> _WORK REQUEST_: Output exactly, with nothing added, the entries from the first line through the line with "Why this movie was taken".

Top of DATA FOR THIS TASK

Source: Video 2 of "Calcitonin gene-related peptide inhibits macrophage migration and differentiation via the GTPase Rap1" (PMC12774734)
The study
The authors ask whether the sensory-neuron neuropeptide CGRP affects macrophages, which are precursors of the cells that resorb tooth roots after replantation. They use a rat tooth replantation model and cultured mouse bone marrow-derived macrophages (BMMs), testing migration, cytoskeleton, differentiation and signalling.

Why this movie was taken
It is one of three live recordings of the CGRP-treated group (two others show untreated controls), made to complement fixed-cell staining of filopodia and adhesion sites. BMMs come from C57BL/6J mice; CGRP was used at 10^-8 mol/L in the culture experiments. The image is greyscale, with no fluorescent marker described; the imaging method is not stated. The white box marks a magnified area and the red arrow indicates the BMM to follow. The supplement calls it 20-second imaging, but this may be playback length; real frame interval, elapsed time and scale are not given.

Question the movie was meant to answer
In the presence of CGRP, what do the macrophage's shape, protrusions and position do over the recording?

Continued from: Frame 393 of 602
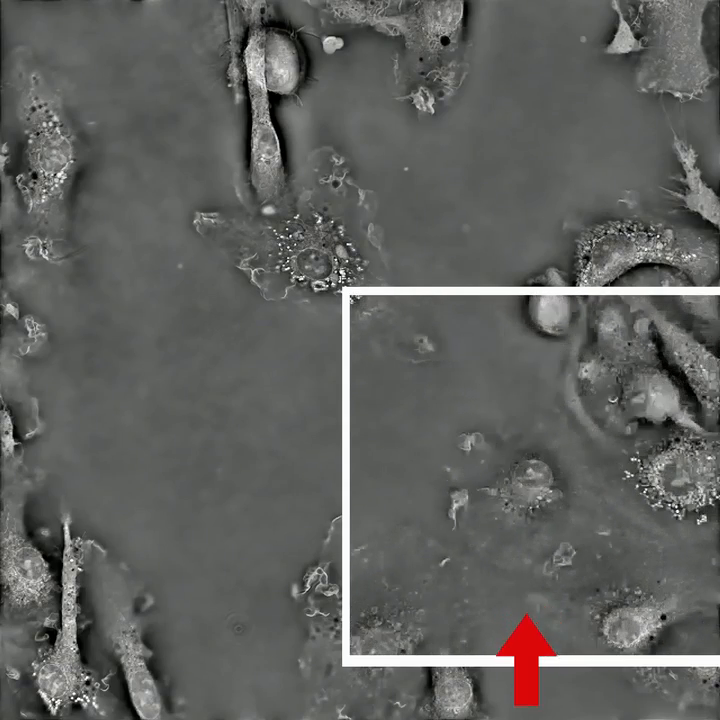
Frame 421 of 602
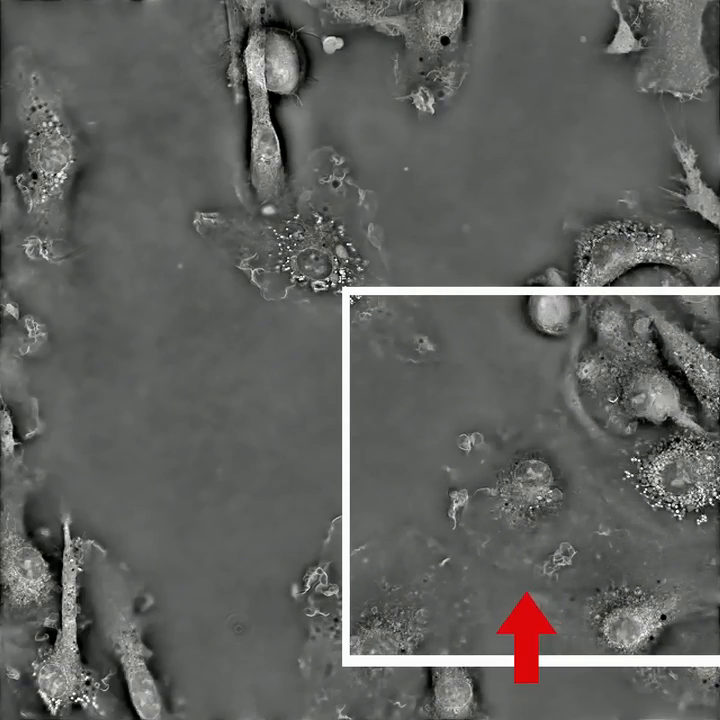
The arrowed macrophage does not visibly change: its nucleus, flank folds and the looped ruffle on the arrow side all stay in place, and its neighbours' granules and vacuoles are equally still. This is most likely another held time point, so it says nothing about protrusion stability or about CGRP.

As the picture sharpens, the macrophage's granules emerge as a wide halo, fanning out on the side toward the arrow and dotted with small dark vacuoles. The cell centre is therefore as spread as before, with no sign of contraction.

The short process now resolves into a thin, curved strand running from the granular body almost to the nearest flank fold. Together with the scattered loops, this suggests the folds sit on one very flat lamella belonging to this cell, although its outer edge is too faint to trace. The strand could be a membrane fold or a tensioned fibre. No single front dominates.

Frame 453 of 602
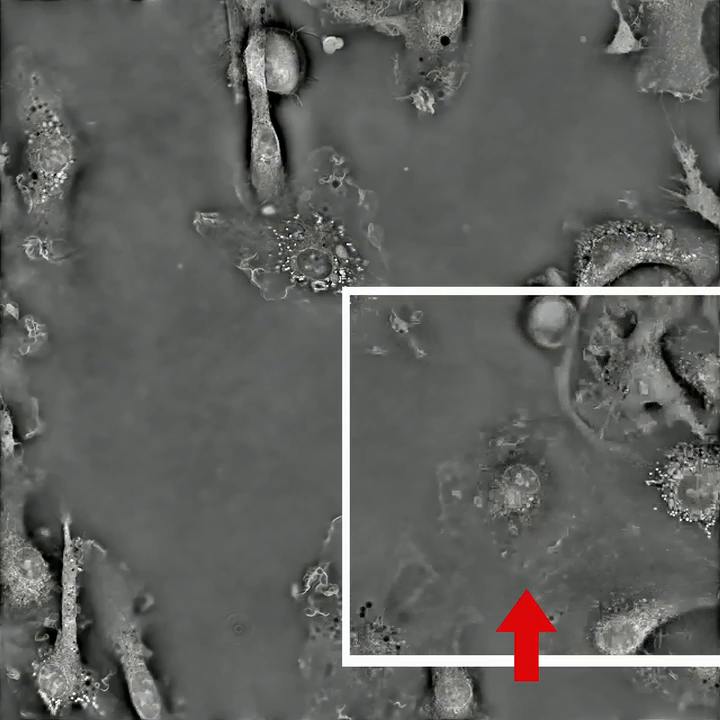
The arrowed macrophage moves its ruffling to another side and then lets it go, still without travelling. In the first of two steps, the flank folds and the strand linking them to the body give way to one curved crest on the side away from the arrow, while the looped ruffle on the arrow side shrinks to an open ring. A faint margin now runs along the open-dish flank, supporting the idea of one very flat lamella. In the second step, the crest breaks into small tufts nearer the nucleus and the ring disappears. Probably local actin assembly raised the crest, then disassembly or retraction flattened it. The nucleus shifts only slightly within its granule halo, about a quarter of its diameter at each step.

The neighbouring sheet keeps its long curved margin through both steps, outlasting the marked cell's ruffles, although the cells within it reshape strongly. The arched neighbour's granule ring shifts farther from the marked cell, continuing its earlier course. Dark vacuoles appear in the cell at the box's lower corner, though their origin was not captured.

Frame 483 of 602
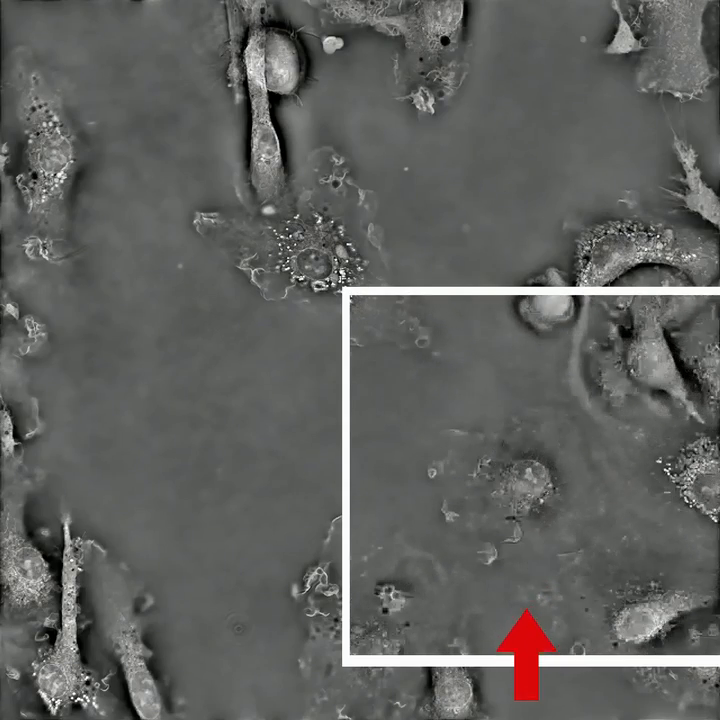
The arrowed macrophage moves its ruffling around the cell once more without travelling. After a held view, a single step removes the tufts on the side away from the arrow and leaves small curled folds toward open dish and on the arrow side, where two are linked by a thin strand. Probably actin is raising short-lived folds at new sites on the same flat lamella as old ones collapse. The nucleus shifts by about a third of its diameter, away from these folds, so they are not leading the body.

Within the neighbouring sheet, a broad, perforated cell body narrows into a spindle with a pointed process, suggesting contraction, while the sheet's long margin fades but partly persists. The arched neighbour's granule ring shifts slightly farther toward the box edge. The lower neighbour becomes a tailed oval that keeps a granular skirt, so it is still partly spread. Near the box's lower corner, a compact ruffle with dark vacuoles appears, consistent with macropinocytosis, though no uptake was captured.

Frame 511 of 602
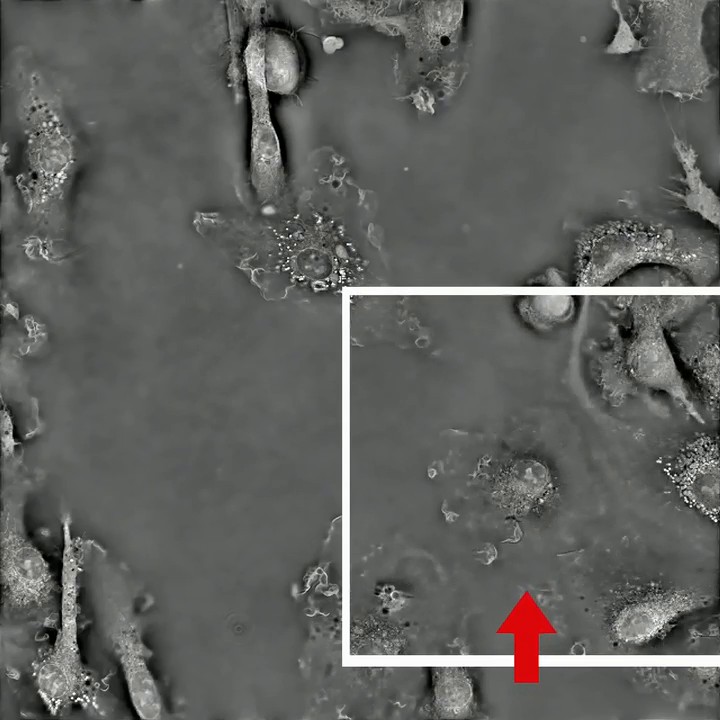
The arrowed macrophage does not visibly change: its nucleus, the curled folds toward open dish and the strand-linked pair on the arrow side all stay in place, while the neighbours' granules, pointed process and vacuoles are equally still. This is most likely another held time point, so it says nothing about fold lifetime or about CGRP.

As the picture sharpens, the macrophage's granules, probably vesicles and other organelles, prove to lie mostly on the same side of the nucleus as the folds. This is the reverse of the early fan stage, when they crowded the opposite side. Granules ahead of the nucleus can accompany forward polarity in crawling cells, but here the nucleus last moved away from the folds, so the arrangement does not establish a direction of travel.

The lower neighbour's granular skirt is now seen to be broad along the side facing the marked cell.

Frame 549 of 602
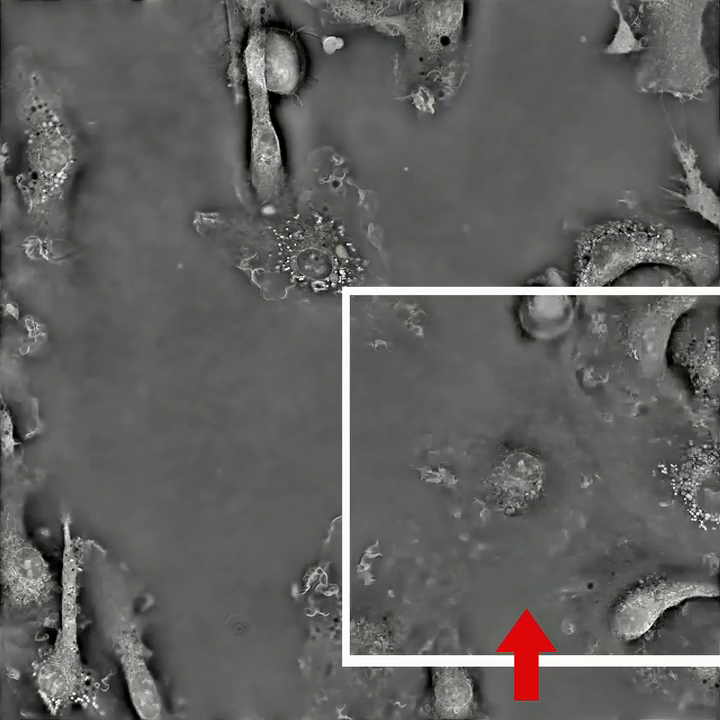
The arrowed macrophage keeps relocating its ruffles around an almost stationary body. In the first of two steps, the strand-linked folds on the arrow side become one open loop near the granular body, and the folds toward open dish become a small ring and a tuft. In the second, the loop gives way to a few much smaller rings against the granular body, and one large crumpled fold stands on the open-dish flank. Local actin assembly and collapse probably drive this turnover. The open loop resembles a macropinocytic cup, but no dark vacuole is seen replacing it, so it may simply have flattened or broken up. The nucleus shifts slightly toward the new fold, too little to establish migration.

The neighbouring sheet loses most of its long margin and then breaks up into scattered ruffles, as its spindle-shaped cell gives up its pointed process, so that front was longer-lived but not fixed. The lower neighbour narrows: its granular skirt shrinks, leaving a blunt, nucleus-bearing end and a smooth, curved tail, probably through retraction and contraction. The vacuole-bearing ruffle near the box's lower corner also disappears, with its fate uncaptured.

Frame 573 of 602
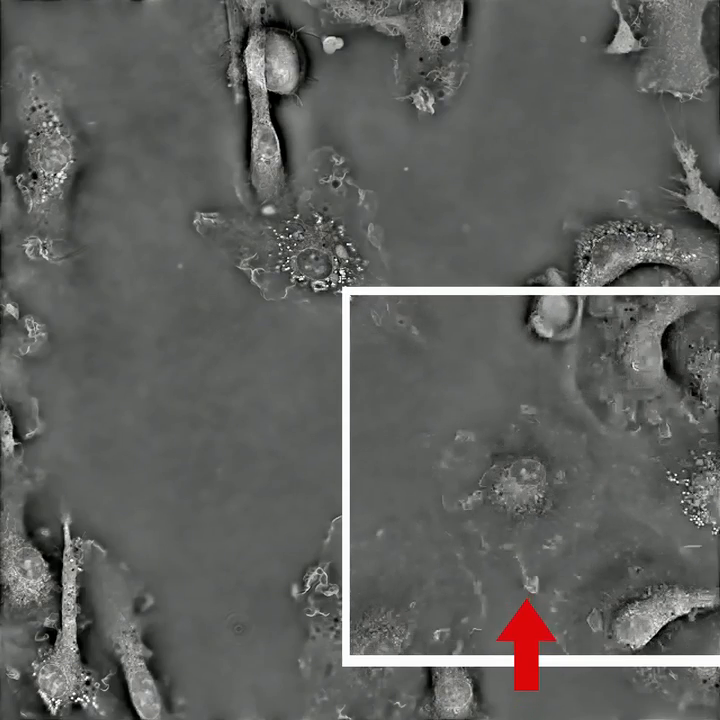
The arrowed macrophage redistributes its ruffles again while its body stays nearly in place. After a held view, a single step replaces the crumpled open-dish fold with a looped fold against the granular body and small tufts farther out, while a thin strand ending in a fold appears on the arrow side. Actin is probably raising new folds across the same flat lamella as older ones collapse. The nucleus shifts only slightly, so no settled front emerges. The loop could be a macropinocytic cup, but closure is not shown.

The neighbouring sheet regains a long, smooth curved margin, with several short folds inside it around a broad cell body, so its front had flattened or retracted only temporarily. The arched neighbour's granule ring moves farther from the marked cell. The lower neighbour's smooth tail becomes broader and more granular, suggesting partial respreading. Without the control, none of this shows a CGRP effect.

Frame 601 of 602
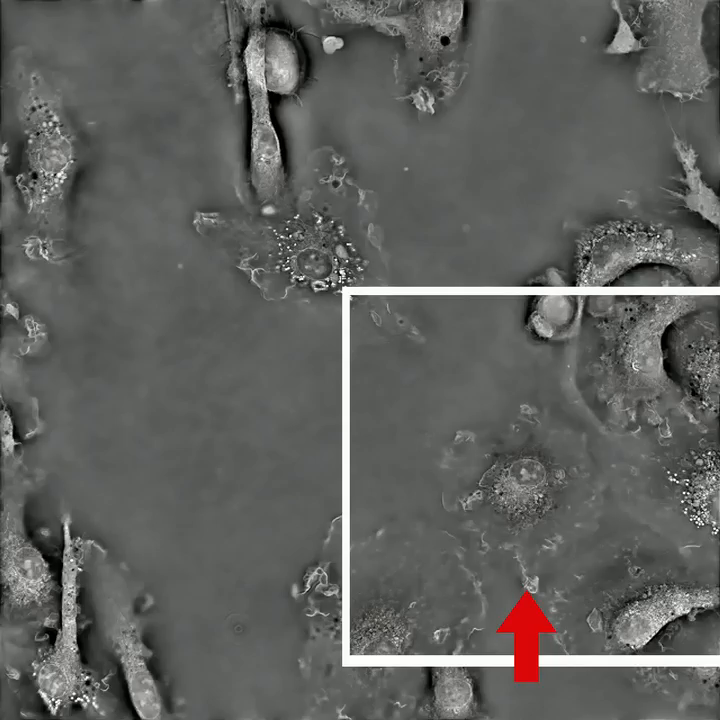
The arrowed macrophage does not visibly change: its nucleus, the looped fold beside it, the outlying tufts and the strand ending in a fold all stay in place, and its neighbours' granules and long sheet margin are equally still. This is most likely another held time point, so it is not evidence of a final arrest.

As the picture sharpens, granules, probably vesicles and other organelles, form a fuller skirt, mostly on the arrow side of the nucleus. Small folds lie on several sides, though some of the fainter ones may belong to neighbours. The cell therefore ends as it began, thinly spread with no dominant front.

Over the recording, it repeatedly built and lost ruffles while its body made only small, partly reversing shifts. That fits actin activity without stable polarity, probably surface sampling and perhaps fluid uptake, which was never captured. Without the untreated controls and a time scale, neither the ruffling nor the limited travel can be credited to CGRP.

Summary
Macrophages push thin lamellae outward by actin assembly, grip the dish through adhesions and contract with actomyosin. To travel, they must keep one front. The marked macrophage rebuilt its edge repeatedly but kept no front. It began thinly spread with several marginal ruffles (frame 1). It then formed a fan (by 93), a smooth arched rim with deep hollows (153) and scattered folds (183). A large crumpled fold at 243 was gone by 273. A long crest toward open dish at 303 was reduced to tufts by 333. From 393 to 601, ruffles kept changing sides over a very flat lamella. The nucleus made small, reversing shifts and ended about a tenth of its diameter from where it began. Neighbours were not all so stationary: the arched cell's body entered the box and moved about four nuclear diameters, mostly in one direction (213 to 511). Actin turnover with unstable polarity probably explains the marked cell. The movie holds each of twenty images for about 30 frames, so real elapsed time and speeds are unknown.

Bottom of DATA FOR THIS TASK

> _SOLUTION_:
Source: Video 2 of "Calcitonin gene-related peptide inhibits macrophage migration and differentiation via the GTPase Rap1" (PMC12774734)
The study
The authors ask whether the sensory-neuron neuropeptide CGRP affects macrophages, which are precursors of the cells that resorb tooth roots after replantation. They use a rat tooth replantation model and cultured mouse bone marrow-derived macrophages (BMMs), testing migration, cytoskeleton, differentiation and signalling.

Why this movie was taken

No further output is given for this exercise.